(DATA FOR PROCESSING Opens)
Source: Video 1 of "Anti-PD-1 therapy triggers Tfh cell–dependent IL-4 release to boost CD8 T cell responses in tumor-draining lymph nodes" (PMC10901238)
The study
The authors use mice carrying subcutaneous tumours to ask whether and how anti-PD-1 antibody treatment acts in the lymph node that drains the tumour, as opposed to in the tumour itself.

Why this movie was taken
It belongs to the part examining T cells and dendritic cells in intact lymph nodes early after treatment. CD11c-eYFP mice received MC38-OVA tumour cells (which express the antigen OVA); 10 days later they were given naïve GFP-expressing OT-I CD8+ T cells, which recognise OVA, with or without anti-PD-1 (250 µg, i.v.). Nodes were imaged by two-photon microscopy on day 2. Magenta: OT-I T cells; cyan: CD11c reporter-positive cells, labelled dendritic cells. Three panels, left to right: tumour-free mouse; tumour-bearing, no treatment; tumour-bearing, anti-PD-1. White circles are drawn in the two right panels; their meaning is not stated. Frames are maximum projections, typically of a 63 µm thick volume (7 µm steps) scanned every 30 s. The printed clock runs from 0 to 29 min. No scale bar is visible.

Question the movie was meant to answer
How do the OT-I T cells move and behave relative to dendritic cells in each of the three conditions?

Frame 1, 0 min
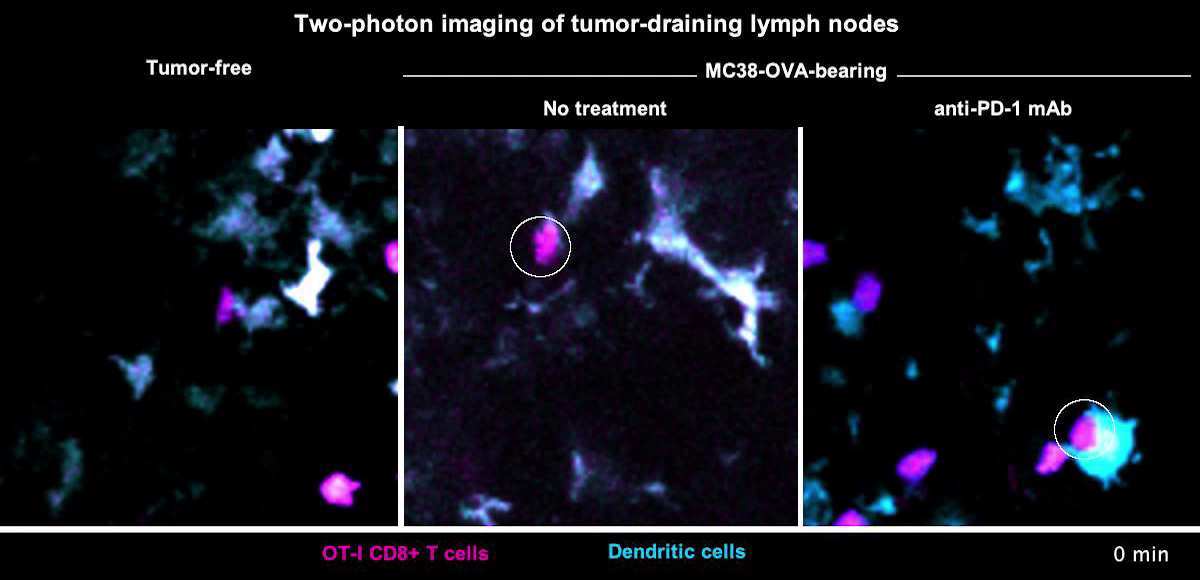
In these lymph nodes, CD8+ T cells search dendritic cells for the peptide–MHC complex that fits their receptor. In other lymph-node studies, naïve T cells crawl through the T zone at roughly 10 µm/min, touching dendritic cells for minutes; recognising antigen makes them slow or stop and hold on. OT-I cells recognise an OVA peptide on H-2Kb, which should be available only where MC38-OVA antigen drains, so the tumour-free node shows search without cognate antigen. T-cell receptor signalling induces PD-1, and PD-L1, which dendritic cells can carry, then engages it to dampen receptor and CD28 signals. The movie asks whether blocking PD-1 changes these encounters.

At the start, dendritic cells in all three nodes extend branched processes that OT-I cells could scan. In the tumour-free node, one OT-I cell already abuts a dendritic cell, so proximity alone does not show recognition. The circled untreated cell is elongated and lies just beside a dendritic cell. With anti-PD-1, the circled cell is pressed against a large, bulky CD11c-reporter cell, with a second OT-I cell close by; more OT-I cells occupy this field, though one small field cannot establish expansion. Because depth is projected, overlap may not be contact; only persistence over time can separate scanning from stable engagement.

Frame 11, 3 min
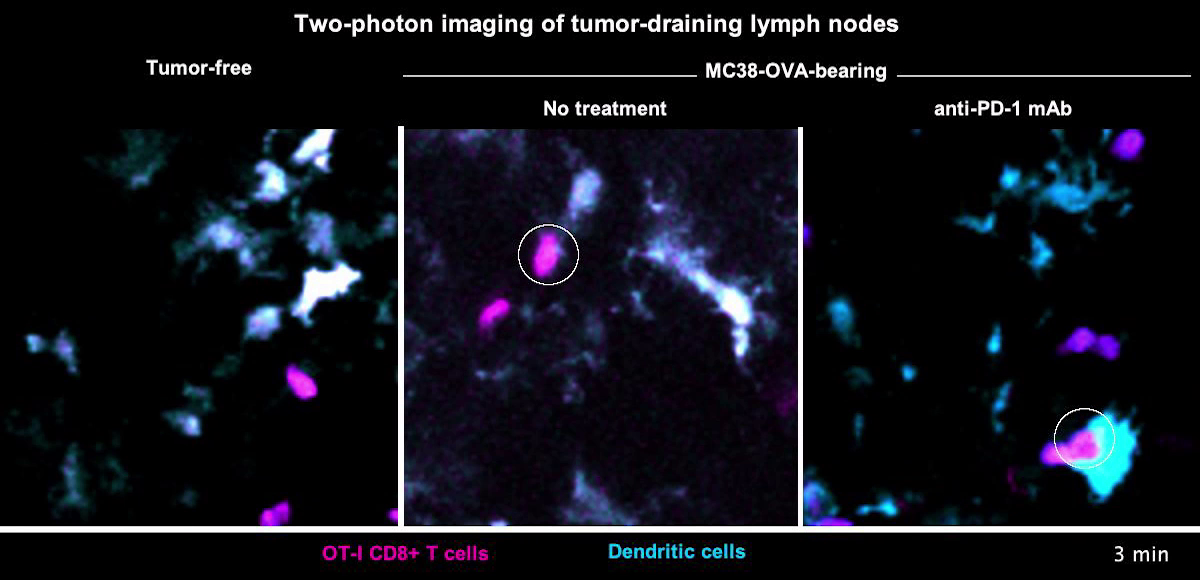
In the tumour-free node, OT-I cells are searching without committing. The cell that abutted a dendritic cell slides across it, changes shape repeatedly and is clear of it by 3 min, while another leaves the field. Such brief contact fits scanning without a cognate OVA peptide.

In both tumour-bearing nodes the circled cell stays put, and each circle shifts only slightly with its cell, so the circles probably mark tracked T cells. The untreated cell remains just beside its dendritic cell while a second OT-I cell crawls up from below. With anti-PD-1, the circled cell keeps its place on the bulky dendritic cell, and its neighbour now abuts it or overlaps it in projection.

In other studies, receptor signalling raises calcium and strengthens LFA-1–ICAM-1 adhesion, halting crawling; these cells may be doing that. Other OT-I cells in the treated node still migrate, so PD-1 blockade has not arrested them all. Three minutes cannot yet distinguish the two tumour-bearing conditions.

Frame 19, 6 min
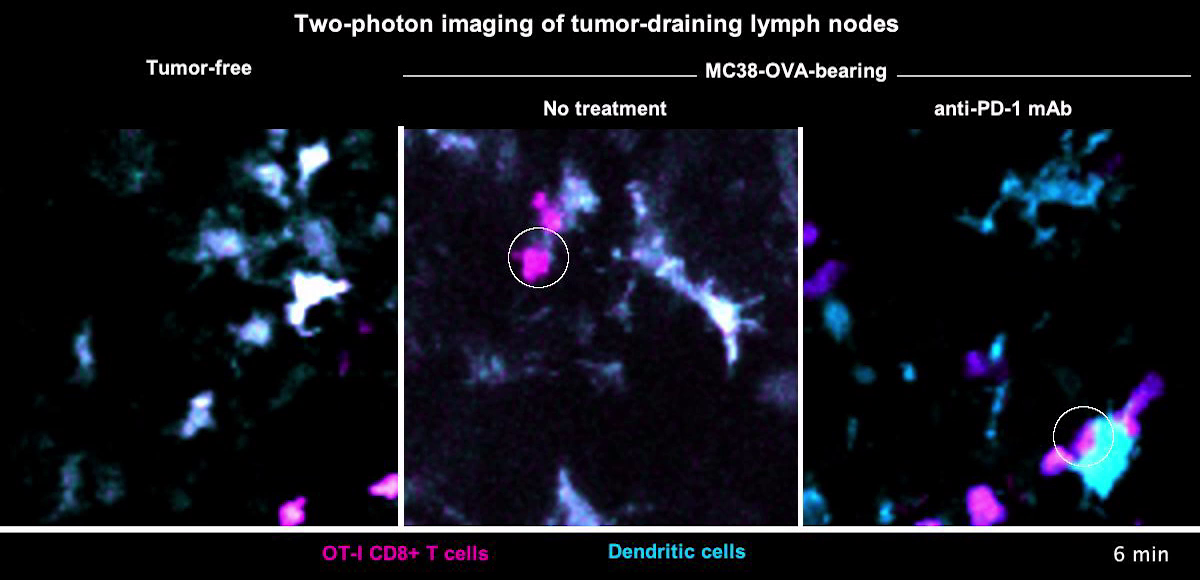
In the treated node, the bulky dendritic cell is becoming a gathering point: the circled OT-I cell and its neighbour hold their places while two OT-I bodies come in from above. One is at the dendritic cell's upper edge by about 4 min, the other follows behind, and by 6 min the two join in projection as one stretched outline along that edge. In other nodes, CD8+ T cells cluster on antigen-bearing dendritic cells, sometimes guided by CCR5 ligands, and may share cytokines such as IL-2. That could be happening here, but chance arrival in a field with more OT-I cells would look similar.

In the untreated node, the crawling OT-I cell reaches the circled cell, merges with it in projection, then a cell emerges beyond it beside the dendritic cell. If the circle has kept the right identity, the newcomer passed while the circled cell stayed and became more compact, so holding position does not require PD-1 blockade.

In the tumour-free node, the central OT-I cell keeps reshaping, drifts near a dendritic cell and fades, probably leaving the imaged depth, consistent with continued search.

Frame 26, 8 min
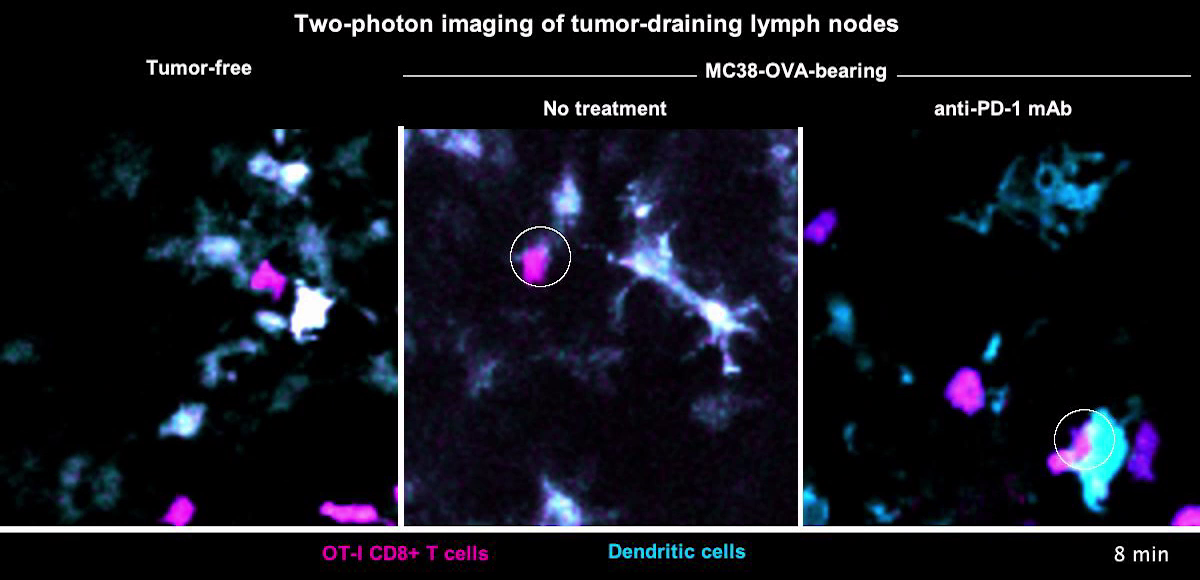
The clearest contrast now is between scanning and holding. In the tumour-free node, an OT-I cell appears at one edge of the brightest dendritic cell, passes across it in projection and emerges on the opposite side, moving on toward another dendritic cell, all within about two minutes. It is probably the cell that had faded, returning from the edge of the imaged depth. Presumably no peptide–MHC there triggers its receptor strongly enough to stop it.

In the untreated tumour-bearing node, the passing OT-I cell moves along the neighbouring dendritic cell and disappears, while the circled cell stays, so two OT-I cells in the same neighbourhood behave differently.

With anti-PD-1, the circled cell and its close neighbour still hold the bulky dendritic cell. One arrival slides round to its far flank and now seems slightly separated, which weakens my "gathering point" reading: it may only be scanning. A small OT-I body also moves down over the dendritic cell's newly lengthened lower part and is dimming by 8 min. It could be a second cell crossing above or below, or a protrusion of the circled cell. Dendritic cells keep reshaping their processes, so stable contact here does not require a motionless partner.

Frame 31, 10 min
(DATA FOR PROCESSING Closes)
▶ **GOAL OF THE EXERCISE**
The records are above. How many lines in them contain the word "behave"? Give the number alone.

▶ **YOUR SOLUTION**
2